WHAT TO PRODUCE:
Records follow. Print exactly the lines from the one that has "The authors built" through the one that has "Frame 557 of 617", inclusive, and omit the pictures.

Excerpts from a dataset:
#####
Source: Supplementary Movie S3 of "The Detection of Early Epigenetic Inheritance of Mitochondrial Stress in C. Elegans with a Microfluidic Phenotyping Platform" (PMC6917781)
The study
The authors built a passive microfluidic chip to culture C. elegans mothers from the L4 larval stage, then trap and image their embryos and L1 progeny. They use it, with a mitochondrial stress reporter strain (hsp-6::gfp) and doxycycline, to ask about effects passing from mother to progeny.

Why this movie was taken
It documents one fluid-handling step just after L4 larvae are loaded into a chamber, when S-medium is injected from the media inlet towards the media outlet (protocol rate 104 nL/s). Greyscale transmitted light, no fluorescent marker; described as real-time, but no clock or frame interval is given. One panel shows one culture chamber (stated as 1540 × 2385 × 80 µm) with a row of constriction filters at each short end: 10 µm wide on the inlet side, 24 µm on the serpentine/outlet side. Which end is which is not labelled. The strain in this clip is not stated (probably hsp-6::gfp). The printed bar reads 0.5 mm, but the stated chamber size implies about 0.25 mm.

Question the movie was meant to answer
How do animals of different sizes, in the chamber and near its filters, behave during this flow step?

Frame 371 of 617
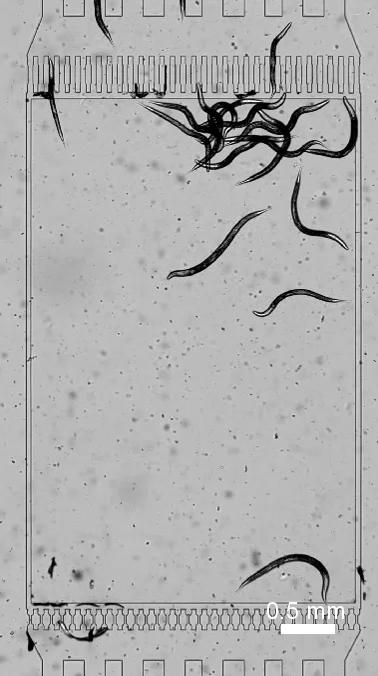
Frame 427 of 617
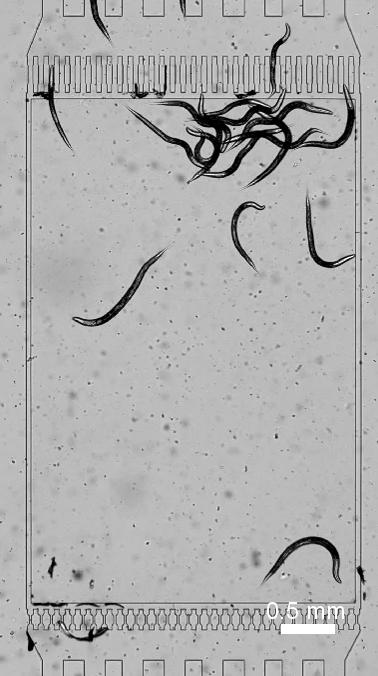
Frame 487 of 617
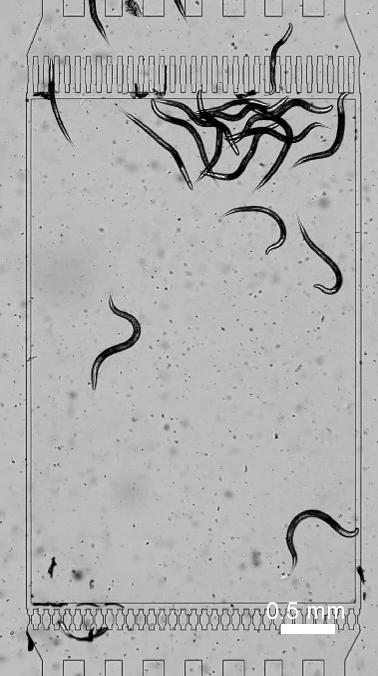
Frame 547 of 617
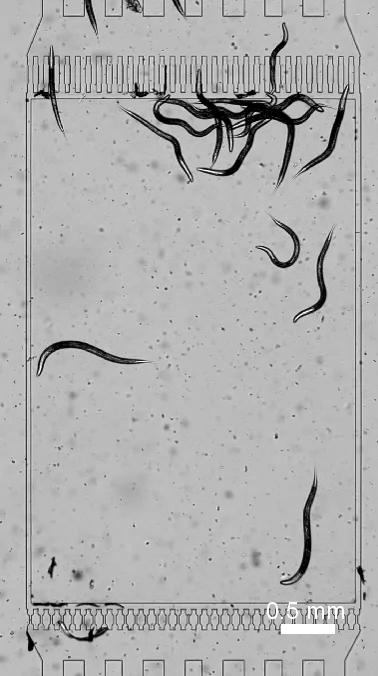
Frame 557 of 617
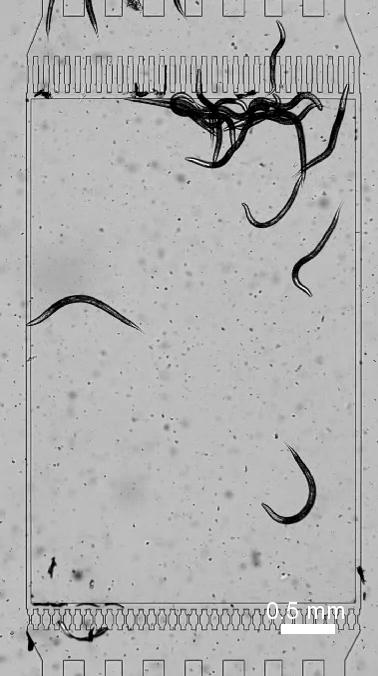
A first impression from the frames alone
Larvae in the crowd hold almost fixed postures while free neighbours keep thrashing. Seen: across the displayed frames from about 388 to 547, several bodies in the crowd keep nearly the same curve and place, including ends that hang freely in open medium. Loose larvae less than a body length away change posture constantly. The specks are almost still, so flow is not pinning the crowd, and contact cannot directly stop a free end from bending. Inference: contact or crowding may put some larvae into a low-activity state, beyond simple mechanical jamming. Known from other work: C. elegans in liquid alternates swimming with quiescent bouts, and touch alters locomotion. This weakens the notes' picture of a crowd held only by contact. Some members still move (one coils and uncoils), so the crowd is mixed. Sick or exhausted animals could also collect there.

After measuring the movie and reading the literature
Tangled worm larvae nearly stop while neighbours swim
In one clip, while the push of fluid was paused, five measured free ends of young worms tangled at a filter mostly stayed almost still for several seconds while four loose worms nearby kept moving; why they were still was not tested.

What cannot be decided comes first. Whether contact, restraint or crowding causes the stillness needs the same larva followed into and out of the tangle, a held lone larva without flow, and pharyngeal pumping. None is available here, and no other movie gives a fair repeat (0 of 4).

The stillness itself is real, in one tangle and one pause in flow. Of five free ends of tangled larvae tracked within frames 397-541, all five have median movements (0.3-1.3 px per two frames) well below the loose-worm median of 13 px and below its 10th percentile. Only two of five, the arched larva's tail and the left-edge head, are consistently slow; the other three also show occasional large steps, from head movements or tracking jumps. No frames are duplicated.

Several results narrow the claim. The arched tail creeps about 21 px and moves more towards the end. One tangled larva coils and sweeps throughout. One of four loose larvae bends about half as much as the others. Crowd outline overlap is inflated by its density: 0.65 in the still period against 0.47 even when stirred.

The context matters. The specks the reader used to judge flow are stuck debris. Loose larvae are better tracers: they barely drift in the still window and are swept up at 7.6 px/frame after frame 545. Crowd activity falls from 0.43 to 0.10 through the pause and rises to 0.46 when flow returns, partly as passive stirring.

The likeliest account is restraint: larvae still snagged at the filter or threaded through neighbours undulate little once the push stops. A lone larva held at the filter also settles, its range falling from 33 to under 3 px. But it is one animal, was slow already, and a second measure of its tip shows no fall, so it hints that crowding is unnecessary and proves nothing. Mechanical stalling explains a still tail well and still free heads poorly. Weaker larvae staying behind remains possible. A sleep-like state is not shown.

The source paper does not report this. Its Fig. 2c is one still of the packed crowd, and its text and supplement describe only washing. The nearest opened paper, PMC6834590, found that partial compression in a chip increases quiescence in single adults; PMC12205622 found that trapped worms go quiet. What remains new is a description: slow free ends of tangled L4s beside moving loose ones. A clean test would hold single L4s at one point, against a post or other larvae, without flow, and score free-head bending and pumping.

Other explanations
1. Purely mechanical, about 25%. For: a body held at its front sends no wave to its tail, fits the arch tail. Against: the left-edge and S-body heads are free yet slow. Not tested.
2. Selection, about 20%. For: weak or exhausted larvae would stay at the filter while swimmers leave; the upper loose worms left the tangle from about frame 300. Against: the crowd was very active at frames 91-250 and some heads swing at 583-617, but flow moves bodies in part of this and identities are lost. Not excluded.
3. Contact- or crowd-specific low-activity state, about 8%. For: slow free heads. Against: active larva in the crowd, lone held larva also settles, heads still move, and the window is short (144 frames, about 6 s only if 25 frames/s, inferred), against published bouts of a minute or more.
4. Artefact (duplicates, phase sampling, strong flow pinning), under 2%. For: specks were no flow gauge. Against: checks.

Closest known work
Nearest: PMC6834590 (opened by passages). Single adults in microfluidic chambers show quiescent bouts; partial compression raises total sleep nearly fourfold, dependent on mec-10. Same: restraint in a chip goes with stillness. Differs: adults, onset about 51 min, bouts 1.3 min or more, no contact between worms.
PMC12205622 (opened by passages): fungal trapping stops movement and pumping through mechanosensory, ALA and RIS neurons; glue was used to mimic restraint. Differs: adults, adhesive hold.
PMC2834598 (opened by passages): swimming alternates with quiescence lasting minutes. Differs: no restraint.
PMC2430527 (opened by passages): contact with posts speeds bending, mec-4/mec-10-dependent; the opposite direction.
PMC7939084 (not opened, abstract opening): flow affects adult sleep; a lead only.
Left as new: only the description that free ends of L4s in a tangle are slow in a flow pause while loose L4s move, in one clip. Searches 21, 22, 29, 30, 31, 34, 35 (open-access titles and abstracts) found no paper on it.

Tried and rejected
- Beat period of loose worms: spectral peaks weak (power 0.18-0.66) and inconsistent, no rate claimed.
- Specks as flow tracers: stuck.
- First tip-finder: failed for arch tail, right-wall tail and lone larva; redone for the arch tail and lone larva, where the early lone-larva values remain unreliable.
- Lone larva as a clean control against crowding: downgraded, n=1, already slow, and two measures disagree.
- Movie S2 as negative control: flow keeps stirring it.
- Showing that the same larvae reawaken after 545: identities lost.

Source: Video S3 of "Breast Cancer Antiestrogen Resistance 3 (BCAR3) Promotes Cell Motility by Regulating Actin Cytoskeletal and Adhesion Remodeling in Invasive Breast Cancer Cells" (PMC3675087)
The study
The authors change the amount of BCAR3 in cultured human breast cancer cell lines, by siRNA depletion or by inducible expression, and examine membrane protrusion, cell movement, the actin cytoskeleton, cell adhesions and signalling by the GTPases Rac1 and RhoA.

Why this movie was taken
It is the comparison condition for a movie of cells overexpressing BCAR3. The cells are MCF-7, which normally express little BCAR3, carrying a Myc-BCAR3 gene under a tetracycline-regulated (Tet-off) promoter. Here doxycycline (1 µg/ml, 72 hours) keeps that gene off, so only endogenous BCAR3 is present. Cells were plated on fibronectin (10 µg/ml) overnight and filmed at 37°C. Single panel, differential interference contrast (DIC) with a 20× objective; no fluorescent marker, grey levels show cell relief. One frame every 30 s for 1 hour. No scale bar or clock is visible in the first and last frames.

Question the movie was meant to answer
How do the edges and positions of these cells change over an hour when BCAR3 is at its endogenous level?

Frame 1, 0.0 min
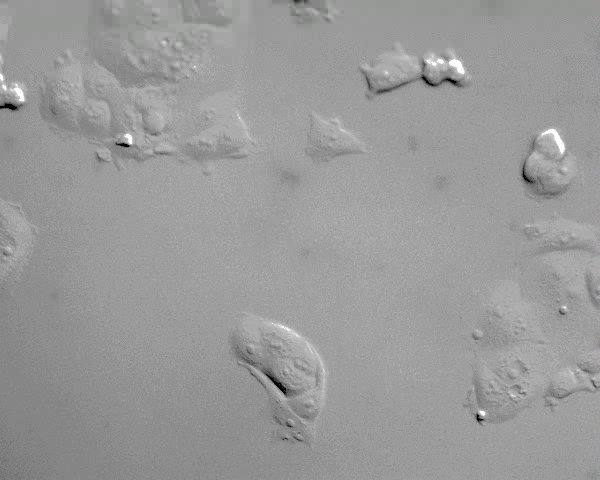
These MCF-7 breast cancer cells are spread on fibronectin, which they grip mainly through integrins, and they hold one another through E-cadherin junctions, so this line typically grows as epithelial islands. A cell edge advances when Rac1 drives Arp2/3-branched actin into a lamellipodium that new adhesions anchor; RhoA-driven myosin contraction opposes this, pulling edges back and stabilising adhesions. In other work, BCAR3 binds the adhesion scaffold p130Cas and enhances Src–Cas signalling, a route to Rac1. Doxycycline keeps the transgene silent here, so the hour tests how far edges and cell bodies move with only the low endogenous BCAR3.

At the start most cells sit in cohesive groups with open substrate between them. The large islands are thin and well spread, with low relief and nuclei visible in places, whereas the compact cluster in the lower middle is thicker, with a smooth, arched outer border that suggests tension along its edge. A few cells are isolated or paired: one is flat and angular, probably held at its corners by adhesions. The tall, strongly refractile bodies beside the pair and on the small cluster in the close-up are poorly spread; they could be loosely attached, mitotic or dying cells. A thin skirt at that cluster's base may be a lamella, but one frame cannot show whether it is advancing.

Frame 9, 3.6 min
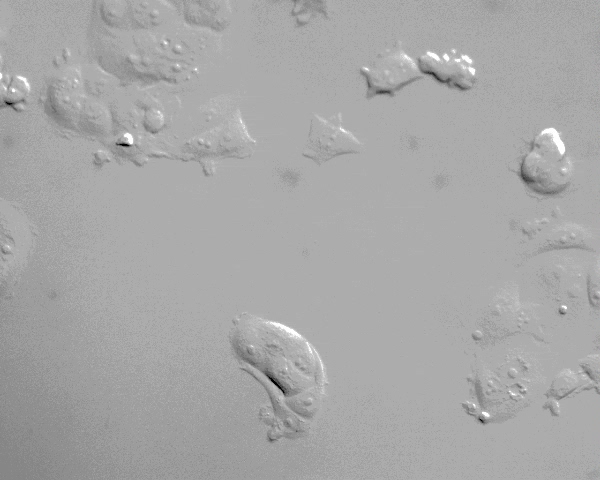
The cells are remodelling their edges without moving: over these few minutes no nucleus or cell body shifts appreciably. The isolated angular cell keeps its main corners while its lower border draws into a concave arc and the lower corner away from its tapered tip becomes more pointed; the rounded bump on its upper side becomes a narrow spike. Concave arcs between held points suggest adhesions resisting actomyosin tension, with little lamellipodial push, although the image also sharpens, which exaggerates fine edges. At the narrow end of the compact cluster, the ragged thin margin gathers into rounded knobs, probably small blebs or retracting edge, while its arched border holds.

The refractile body beside the pair changes fastest, going from a few large lobes to an elongated chain of many small ones. This is blebbing, in which cortical contraction pushes membrane out where it detaches from actin. That makes a stressed, dying or poorly attached cell likelier than a smooth, rounded mitotic one.

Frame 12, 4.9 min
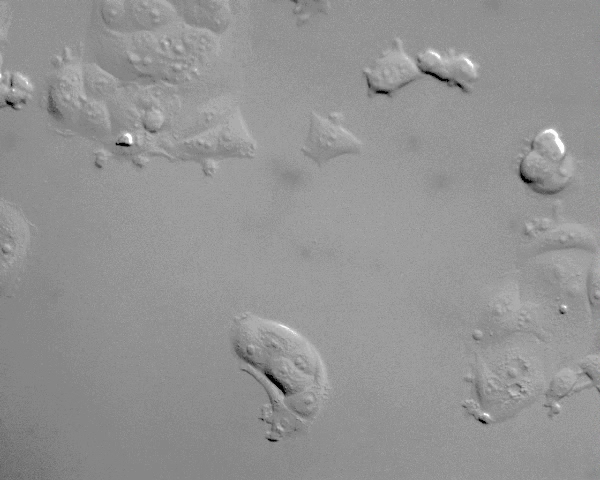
The cells keep cycling small protrusions at fixed sites while their bodies and main adhesions stay put. The refractile body beside the pair reverses its earlier change: its many small lobes give way, mostly in the second half of the interval, to two broad, smoother ones. This fits blebs being pulled back as actin and myosin reassemble beneath the membrane, a cycle that takes about a minute or two in other cells. The body therefore still has an active, contractile cortex; whether it is dying remains open.

The isolated angular cell keeps its corners and concave lower edge, but the spike on its upper side shortens and swells into a rounded knob. I earlier described a bump becoming a spike; that now looks like one phase of a local fluctuation, perhaps a bleb or small ruffle, not steady remodelling. The compact cluster's arched border holds, and no broad lamellipodium clearly advances, although shifting image contrast limits comparison of the thinnest margins.

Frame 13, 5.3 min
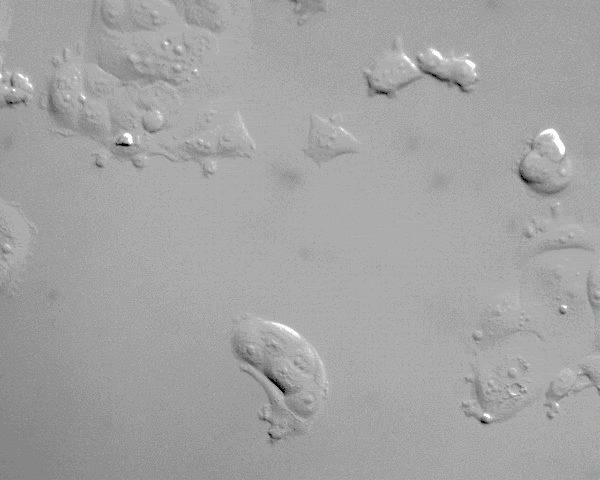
Over this roughly half-minute step the cells hold their positions, and only the blebbing body clearly changes. Beside the pair, its two broad, smooth lobes break up into smaller, more angular ones, and a knob stands out at its far lower end. Cortical contraction is probably still forcing out new blebs as older ones are pulled back. Its attached neighbour keeps its outline and upper spike, so this activity is not spreading across their contact.

The angular cell's upper knob looks smaller, but fading contrast makes its retraction uncertain; its corners and concave lower border stay fixed. At the left edge of the field, a spread cell has a thin, ragged rim around its granular, thicker body, probably a lamella. The rim is easier to see now, but its outer border has not measurably advanced. The brighter, flatter image accounts for most of the difference, so it is not evidence of Rac1-driven protrusion.

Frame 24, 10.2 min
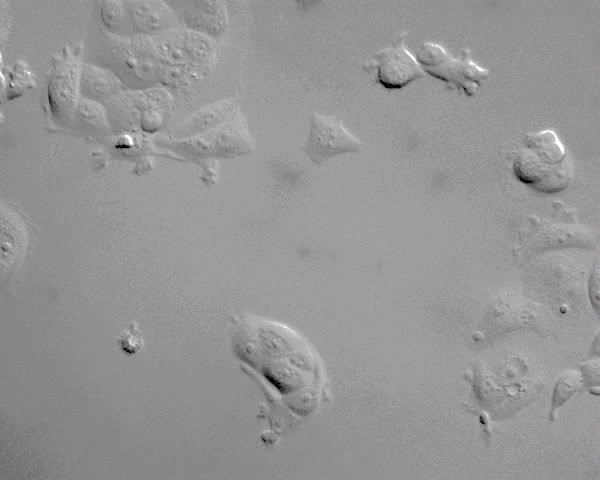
The attached cell of the pair is now partly losing its grip: its broad outer side draws inward and its body becomes rounder and thicker, leaving thin, ragged extensions on the substrate. The rounding builds gradually over the interval. Actomyosin contraction is probably outpulling weakened adhesions, with the extensions left as retraction fibres. Its blebbing partner, still in contact, grows longer and sends short knobs from its far end, so the neighbour's stability noted at 5.3 min did not last.

Beside the small, tall cluster, a thin, irregular skirt becomes visible farther out, suggesting modest, local lamellar spreading, though changing focus makes its extent uncertain. The angular cell's upper spike re-forms, then disappears by the end while its corners hold, supporting local fluctuation over sustained advance. Islands stay in place. The small refractile body that enters the open area travels too fast for crawling and is probably a loose cell or fragment drifting in the medium.

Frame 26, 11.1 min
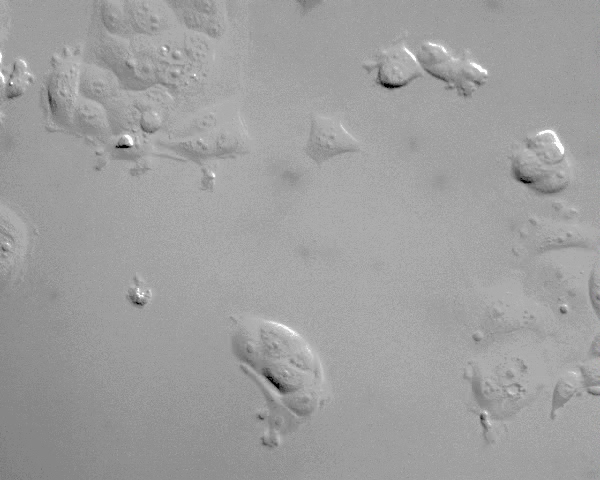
The attached cells stay anchored over this minute, and the only large displacement is the loose refractile body's passive drift. It crosses about one cell width of open substrate in under a minute, keeping its granular shape and short appendage with almost no turning. Crawling would need repeated protrusion and adhesion and takes epithelial cells far longer, so flow in the medium probably carries it, and it says nothing about BCAR3-dependent motility.

In the pair, the partly rounded cell keeps its contracted body and ragged extensions, neither respreading nor detaching, so its remaining adhesions still hold. Its partner keeps blebbing: the knobs at its far end shorten and regroup into a broader, lumpy lobe. The angular cell's corners and the compact cluster's arched border stay fixed. Nuclei and granules in the islands look clearer, but a focus shift explains that, so no lamellipodial advance can be claimed.

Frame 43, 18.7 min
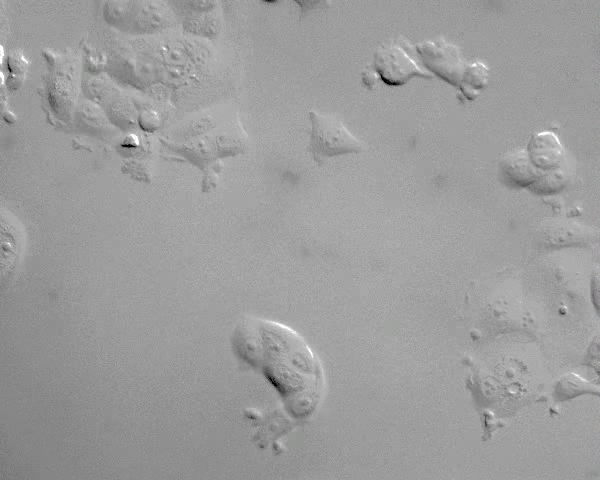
Contractile tension now outpulls local adhesions at several cell edges, while nuclei and most bodies stay where they were. On the compact cluster's concave side, a taut strand of cell edge running down to its narrow end disappears between about 15 and 16 min, too fast for gradual remodelling. It probably lost an anchor and recoiled under actomyosin tension. The thin tail below becomes a ragged patch tipped with knobs, yet the opposite arched border holds. In the lower-right group, a spindle-shaped cell likewise pulls in its tapered end and rounds up, leaving a small remnant on the substrate.

Spreading is slower and local: a thin, ragged patch widens beneath the upper-left island, and one cell of the small tall cluster bulges outward by about two-fifths of its own width, lowering as it goes. The pair stays joined. Besides its blebbing far end, the partner now raises small blebs along its upper border near the contact. The loose body slows sharply from about 16 min as it tumbles across the island, then keeps moving, so it touches the cells without firmly attaching, still as expected of passive drift.

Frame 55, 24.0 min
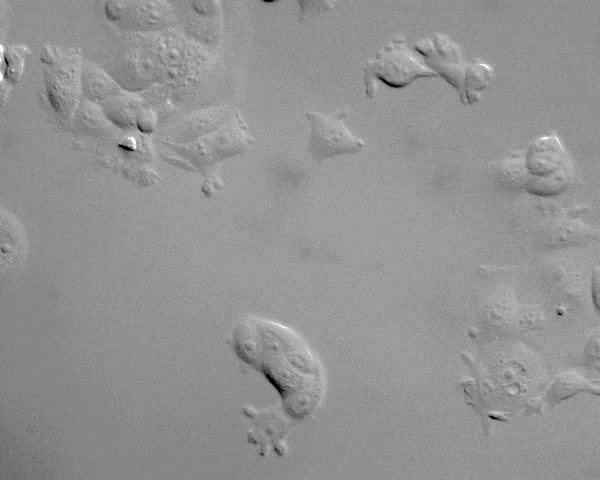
The cells now rebuild some edges that tension had withdrawn, and one spreads visibly onto open fibronectin. In the lower-right group, the spindle-shaped cell that had rounded up gradually pushes a tapering process back over the lost ground until it reaches or overlaps its flat neighbour, so the retraction at 18.7 min was reversible, probably by new actin-driven protrusion and adhesion. Beside the small tall cluster, the bulging cell flattens until its nucleus and nucleoli show through, the sign of a body lowering onto new adhesions. Beneath the upper-left island, the ragged patch and the strip beside it broaden into a more continuous thin sheet, consistent with slow lamellar spreading. The flat cell at the island's open side forms short folds along its outer edge, perhaps ruffles that failed to attach.

The angular cell keeps its corners while its upper spike returns and its tapered tip swells into a knob, more local cycling. In the pair, blebs now line the upper borders of both cells as well as the far end, and the outer extension of the partly rounded cell lengthens into a narrow tail without moving the body. The compact cluster's knobbed patch now shows a nucleus, so it is a flattened cell, below the steady arch.

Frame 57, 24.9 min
#####
EXERCISE OUTPUT:
The authors built a passive microfluidic chip to culture C. elegans mothers from the L4 larval stage, then trap and image their embryos and L1 progeny. They use it, with a mitochondrial stress reporter strain (hsp-6::gfp) and doxycycline, to ask about effects passing from mother to progeny.

Why this movie was taken
It documents one fluid-handling step just after L4 larvae are loaded into a chamber, when S-medium is injected from the media inlet towards the media outlet (protocol rate 104 nL/s). Greyscale transmitted light, no fluorescent marker; described as real-time, but no clock or frame interval is given. One panel shows one culture chamber (stated as 1540 × 2385 × 80 µm) with a row of constriction filters at each short end: 10 µm wide on the inlet side, 24 µm on the serpentine/outlet side. Which end is which is not labelled. The strain in this clip is not stated (probably hsp-6::gfp). The printed bar reads 0.5 mm, but the stated chamber size implies about 0.25 mm.

Question the movie was meant to answer
How do animals of different sizes, in the chamber and near its filters, behave during this flow step?

Frame 371 of 617
Frame 427 of 617
Frame 487 of 617
Frame 547 of 617
Frame 557 of 617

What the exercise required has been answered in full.